• **The task**: Show all lines of the listing that hold the word "steadier".

#### Materials provided

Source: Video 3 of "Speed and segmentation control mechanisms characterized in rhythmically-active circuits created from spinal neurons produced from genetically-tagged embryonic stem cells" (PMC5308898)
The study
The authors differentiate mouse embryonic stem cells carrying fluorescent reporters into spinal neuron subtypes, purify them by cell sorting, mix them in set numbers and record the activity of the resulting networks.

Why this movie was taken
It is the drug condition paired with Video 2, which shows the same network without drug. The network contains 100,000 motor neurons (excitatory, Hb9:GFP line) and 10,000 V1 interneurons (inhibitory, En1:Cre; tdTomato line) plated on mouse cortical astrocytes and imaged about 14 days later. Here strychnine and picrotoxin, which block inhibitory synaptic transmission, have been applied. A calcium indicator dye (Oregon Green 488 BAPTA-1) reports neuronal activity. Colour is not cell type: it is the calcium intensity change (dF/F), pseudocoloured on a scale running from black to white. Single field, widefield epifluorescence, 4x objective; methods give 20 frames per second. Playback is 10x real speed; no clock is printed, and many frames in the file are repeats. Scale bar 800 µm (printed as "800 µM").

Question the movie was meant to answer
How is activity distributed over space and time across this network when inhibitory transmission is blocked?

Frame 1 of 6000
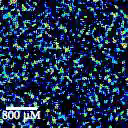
The network is a reduced spinal circuit in which motor neurons outnumber V1 interneurons ten to one, growing on cortical astrocytes that support their survival and synapses. Motor neurons excite one another through recurrent synapses. When enough of them fire together, this feedback can recruit the rest into a burst, and calcium entering through voltage-gated channels raises the indicator signal. V1 neurons in the spinal cord release glycine and GABA, which open chloride channels and usually restrain their targets. Strychnine blocks glycine receptors and picrotoxin blocks GABA-A receptors, so the V1 cells may still fire but their fast inhibitory output should be largely silenced. The experiment asks whether activity then stays local or spreads through the whole excitatory population.

At this moment the network appears to be between bursts. Signal is scattered in small, unconnected specks across the roughly 3 mm field, with no continuous active territory and no wavefront, so neurons are not visibly firing as one population. Some specks may be single cells or small clusters with raised calcium, but many are probably baseline noise amplified by dF/F scaling, and one frame cannot separate them. The dye does not distinguish motor neurons from V1 cells, and astrocytes may contribute too.

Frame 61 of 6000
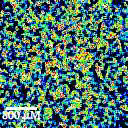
The network has just fired a population-wide burst and is now recovering from it. After a quiet stretch in which the specks reshuffled without building up, which supports reading most of them as noise, calcium rose across almost the whole field between two successive views ten frames apart. No initiation site or wavefront is resolved. Recurrent motor neuron excitation, with glycine and GABA-A receptors blocked, probably recruited the population faster than this sampling can follow. The display saturates at the peak, hiding differences in amplitude, and scattered widefield light may fill gaps between active cells.

Calcium then fell everywhere, more slowly than it rose, and now remains patchily above the resting level. The centre stayed high longest, perhaps from denser cells or a stronger response. This tail probably reflects calcium clearance and dye unbinding after most spiking stopped. Because fast inhibition is blocked, transmitter depletion or calcium-activated potassium currents are likelier to have ended the burst.

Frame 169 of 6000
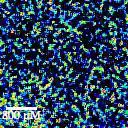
The network has finished clearing the burst's calcium and settled into a quiet interval. Most of the remaining signal disappeared early. A smaller decline followed, and the network then stayed near its pre-burst level, with scattered specks that change from view to view. The central territory that recovered last no longer stands out. Pumps and exchangers have probably returned calcium to rest, while motor neuron terminals refill their vesicle pools and spike-driven potassium currents fade.

No second population burst occurs in this interval. Fast glycine and GABA-A inhibition should be blocked, so this silence probably reflects the excitatory cells' own refractoriness; GABA-B receptors, which these drugs spare, could also contribute.

At the very end, calcium is denser along the lower left edge than elsewhere, by more than the usual flicker, while the rest of the field stays at rest. A local group of neurons there, or just outside the field, may be starting to fire together. One moment cannot show whether that activity will spread.

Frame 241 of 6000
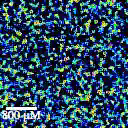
The network has fired a second population-wide burst and returned towards rest, so the earlier silence was a recovery period. It followed the first by about 140 frames. The rise just seen along the lower left edge came immediately before calcium neared saturation across almost the whole field, within about ten frames. That edge is therefore a candidate starting point. Probably, once vesicles had refilled and spike-driven potassium currents had faded, a small group firing there was enough for recurrent motor neuron excitation to reignite the population, with fast inhibition blocked. The spread itself was too fast to follow, so a wave is not proven.

At the burst the centre and upper right were most completely saturated, and the left and lower margins less so. Their lower signal does not rule out an origin there, because cells that fire first can also begin to dim first. Denser or better connected central cells, or uneven background light, could contribute too.

Calcium fell steeply, then more slowly, to scattered flicker, consistent with spiking stopping early and clearance following. Two bursts hint at a cycle but cannot establish a regular period.

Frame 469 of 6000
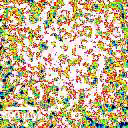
The network is in a third population-wide burst and calcium is already falling. After a quiet interval with no local build-up, calcium reached saturation across practically the whole field, margins included, within ten frames. It is now near saturation through the centre and toward the upper right, and weaker along the left, right and lower margins. The marginal cells were therefore fully recruited, and their weaker signal now belongs mainly to the decline. The same gradient in three bursts favours a fixed cause, such as denser or better connected central neurons, over a wandering focus, though uneven illumination or background remains possible. The rise was again too fast to show an origin, and the lower left edge gave no advance rise this time.

Specks thinned slightly early in the interval and then stayed sparse, so my earlier statement that the network had returned towards rest was a little premature: some burst calcium was still clearing.

This burst came about 280 frames after the second, twice the first interval. With fast inhibition blocked, recovery of vesicles and excitability probably makes the motor neurons ready to burst, while chance spontaneous firing sets the exact moment, giving recurrent but irregular all-or-none events.

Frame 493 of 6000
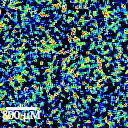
The network has ended its third burst and is clearing the calcium, with no sign of a second discharge riding on the decline. Signal fell from near saturation to an intermediate level within eight frames, then more slowly to the scattered specks seen now. The true drop was larger, because saturation hides the peak. Spiking probably stopped early across the whole population, leaving pumps, exchangers and dye unbinding to set the slower tail.

Every region dimmed together, with no retreating front. Midway, the centre and upper right were still higher than the lower margin, as expected if regions with larger responses simply had more calcium to clear. That gradient has now nearly gone, so it belongs to the burst response rather than to a constant signal offset, although background light could still scale it.

With fast inhibition blocked, exhaustion of excitatory drive remains a likely brake. The specks are still fairly dense, so full recovery is not established.

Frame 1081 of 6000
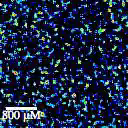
The network has finished clearing the calcium left by its third burst and is at rest. Most of the remaining decline came within the first hundred or so frames, and the specks have since stayed sparse with only small fluctuations. This confirms that the denser specks in the previous note were largely residual calcium. The centre and upper right, which responded most strongly, no longer stand out, so high calcium there is tied to bursts rather than to continuous firing.

Neither a population burst nor a growing local focus occurs anywhere in this stretch. About 600 frames have now passed since the third burst, far longer than the earlier intervals of about 140 and 280 frames, so this is a genuine long silence. Small diffuse rises along the way are no larger than the flicker.

Even with fast inhibition blocked, the motor neurons do not stay continuously active. Transmitter stores that supported a new burst after 140 frames have probably recovered long ago. The long silence therefore probably reflects a slower brake, such as accumulated potassium currents in the excitatory cells, or simply the wait for a chance trigger.

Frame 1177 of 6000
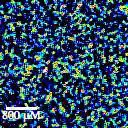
The network has fired another population-wide burst, the fourth, and is clearing its calcium. It ended a silence of about 680 frames since the third burst. Specks stayed sparse with no growing local focus, then calcium reached saturation almost everywhere within ten frames, still too fast to reveal an origin. With fast inhibition blocked, recurrent motor neuron excitation probably carried the whole population past threshold together.

As at the peak of the third burst, the margins saturated too, leaving only small gaps, mostly near the edges and lower corners. The peripheral neurons are therefore recruited strongly, and their weaker signal at other moments mainly reflects views taken during the decline. A much longer rest could have let vesicle pools refill further and enlarged this burst, but saturation prevents a comparison.

Calcium then became intermediate and highest around the centre, supporting a stable regional difference; it has since fallen further across the field. Specks remain denser than before the burst, so clearance is unfinished, and no second discharge interrupts the decline.

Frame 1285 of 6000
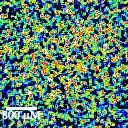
The network has fired a fifth population-wide burst, which crossed the field as a wave, and is partway through clearing its calcium. Residue from the fourth burst first thinned to sparse specks, with no local focus growing. Within ten frames calcium then saturated through the lower, left and central territory while the upper right corner, beyond a curved boundary, was still low. Ten frames later that corner had caught up and the rest had begun to dim. Activity therefore advanced toward the upper right, probably from the lower or left side or from outside the field; the starting point itself was not caught. Blocking fast inhibition probably leaves little to stop each group of motor neurons from recruiting the next.

This burst came about 120 frames after the fourth, against about 680 before it. The excitatory population can therefore re-ignite soon after its calcium recovers, and the long silences need a further explanation, such as slower adaptation or waiting for chance firing to cross threshold.

Calcium has now fallen everywhere to an intermediate level, with the centre and upper right still highest. Late recruitment could add to the upper right's excess, but not explain the central one, which also appears in bursts without a visible front.

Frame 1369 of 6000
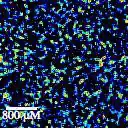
The network has cleared most of the fifth burst's calcium and fallen quiet, without re-igniting. Calcium dropped from its intermediate level to scattered specks within fourteen frames. The specks then thinned only a little, with a slight rise midway that is no larger than the flicker. This again fits spiking that stopped early, with pumps, exchangers and dye unbinding handling a small residue. The centre and upper right lost their excess in that first step, so the regional difference again accompanies the burst.

Earlier bursts stayed clearly visible for longer than the spacing of these views, so a comparable population burst was probably not missed. About 100 frames have passed since the fifth burst, roughly the shortest interval seen so far. The motor neurons have probably regained much of their transmitter and excitability, but calcium cannot show this directly. No persistent local cluster shows where the next burst might start, even with fast inhibition blocked.

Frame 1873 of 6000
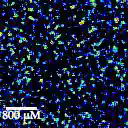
The network is at rest throughout, with no population burst and no local focus that persists or spreads. The specks were slightly denser early in the interval, then thinned unevenly and are now sparser than at its start. The early excess is no larger than the flicker. The slow thinning probably reflects the last burst calcium being pumped out, though dye bleaching or the dF/F baseline could also lower the signal.

About 600 frames have now passed since the fifth burst, a second long silence close to the one between the third and fourth. The bursts so far therefore suggest two kinds of interval, short ones of 120 to 140 frames and pauses several times longer. Blocking fast inhibition has not locked the motor neurons into sustained firing. Transmitter depletion probably helps end each burst, while a slower brake, such as accumulated potassium currents, may hold the population quiet after a close pair; chance waiting remains possible. The central and upper right territory shows no lasting excess at rest, again tying its stronger signal to bursts.

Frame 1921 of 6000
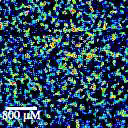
The network has fired a sixth population-wide burst, about 620 frames after the fifth, and is clearing its calcium. The burst arose from one of the sparsest resting states yet, with no local build-up, and reached near-complete saturation within eight frames. With fast inhibition blocked, recurrent motor neuron excitation probably needed only a small, undetected trigger.

The extreme upper right corner stayed below saturation at that moment. Eight frames later it was about as high as the other margins, although most of the field had already dimmed. The same corner lagged in the fifth burst, so cells there were probably recruited last again, by a wave that had already crossed most of the field. Two similar lags favour a repeated route toward the upper right, although its starting point was not caught.

Calcium then fell quickly, with the centre highest as before, and more slowly to specks still denser than before the burst. Spiking therefore probably stopped early, leaving residual calcium for pumps and exchangers to clear. No second discharge interrupts the decline.

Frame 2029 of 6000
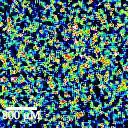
The network has fired a seventh population-wide burst and is partway through clearing it. Residual calcium from the sixth burst thinned early, then specks stayed sparse, with no focus growing before the burst. Calcium was next near saturation almost everywhere, again rising too fast to show an origin.

This burst followed the sixth by about 130 frames, close to the 120 frames between the fourth and fifth. Again a long silence was followed by two bursts in quick succession. The excitatory population therefore re-ignited soon after its calcium returned to rest, probably once vesicles and excitability had recovered enough for spontaneous firing to spread without fast inhibition.

The centre and upper middle saturated most completely, with gaps mainly along the left, lower and right margins. The far upper right corner was not distinctly low, but calcium was already fading along the margins at that moment. Any late recruitment there would have been over, so this burst does not test whether that corner is recruited last. Eighteen frames later calcium has dropped across the whole field, leaving dense, patchy residue and little regional difference, consistent with spiking having stopped everywhere while clearance continues.

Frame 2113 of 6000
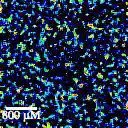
The network has finished clearing the seventh burst's calcium and is quiet again, without re-igniting. The largest drop came within the first fourteen frames, and a slower decline reached sparse specks by about sixty frames after the saturated view. The level has changed little since, as expected if pumps and exchangers removed a residue after spiking had stopped.

No population burst was missed here. About 100 frames have passed since the seventh burst, approaching the shorter intervals of 120 to 140 frames, so the motor neurons may already be excitable again and waiting for a chance trigger. With fast inhibition blocked, silence at this stage again points to brakes within the excitatory cells.

The centre, which responds most in bursts, is now slightly sparser than the margins. Denser, brighter cells there could give steadier dF/F at rest, but the difference is close to the flicker. No local focus persists or grows.

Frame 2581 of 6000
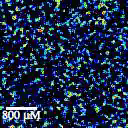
A local group of neurons has fired without recruiting the rest of the network. About 50 frames ago calcium rose in the upper central part of the field, clearly above the flicker but far below burst level. Neighbouring territory rose only weakly. The rise was gone within ten frames, and the population did not burst. Even with fast inhibition blocked, therefore, local activity does not always spread. Probably too few motor neurons fired, or their targets were still adapted, so recurrent excitation fell short of threshold.

Otherwise the network is at rest. Specks reshuffle from view to view, and no population burst has occurred in the roughly 570 frames since the seventh, a third long silence after a close pair of bursts.

The centre is no longer sparser than the margins, so my suggestion of steadier resting signal there gains no support and that difference was probably flicker.

Calcium again sits at its low resting level although fast inhibition is blocked. The motor neurons are not locked into sustained firing, and probably wait for enough chance spikes to coincide.

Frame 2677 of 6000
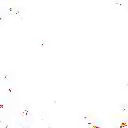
The network has fired two more population-wide bursts, the eighth and ninth, and is at or near the peak of the latter. The eighth crossed the field as a wave, as the fifth did. Calcium saturated through the lower and central territory while the whole upper margin and upper right were still near rest behind a curved front, and ten frames later these had risen too. Activity therefore spread upward and toward the upper right, the direction suggested by the fifth and sixth bursts. It then fell to an intermediate level and more slowly to scattered specks. The ninth went from scattered specks to near-complete saturation within about six frames, with no growing focus before it and no resolvable origin.

The two bursts were about 90 frames apart, the shortest interval yet, again a close pair after a long silence. Specks just before the ninth were still denser than before the eighth, so the motor neurons can re-ignite before calcium has fully cleared, contrary to what I suggested earlier.

Even so, nearly the whole field saturates, with the few remaining gaps mostly near the margins. With fast inhibition blocked, a partly recovered transmitter supply is probably enough for recurrent excitation to recruit everyone. Saturation and residual calcium prevent comparison of burst strength.

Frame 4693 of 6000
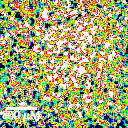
The network has fired five more population-wide bursts since the ninth, and calcium from the last of them, the fourteenth, is falling. The tenth to twelfth formed a cluster, about 150 and 90 frames apart, after a silence of about 840 frames. A silence of about 870 frames followed. The thirteenth and fourteenth then came only about 50 frames apart, the shortest interval so far, the second starting while specks were still dense. Repeated bursting has therefore not exhausted the excitatory cells, and with fast inhibition blocked they can re-ignite during recovery. Long silences after each cluster suggest a slower brake, probably adaptation that builds up over bursts; disinhibited cortical cultures group their network bursts similarly (PMC3795681).

The origin varied. In the eleventh burst the upper right was again recruited last. Just before the twelfth, calcium rose along the lower edge, most at the lower left. Just before the thirteenth it rose instead at the upper left. Several groups of neurons can therefore probably trigger the population. Before the tenth, a group in the upper part fired alone and faded within ten frames, a second local event that failed to spread.

Calcium is now highest through the centre and upper middle and lower along the margins, the usual gradient of the decline, which fits a lasting difference in cell density or connectivity, with uneven background still possible.

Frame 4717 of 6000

########

• **Task solution**:
The centre, which responds most in bursts, is now slightly sparser than the margins. Denser, brighter cells there could give steadier dF/F at rest, but the difference is close to the flicker. No local focus persists or grows.
The centre is no longer sparser than the margins, so my suggestion of steadier resting signal there gains no support and that difference was probably flicker.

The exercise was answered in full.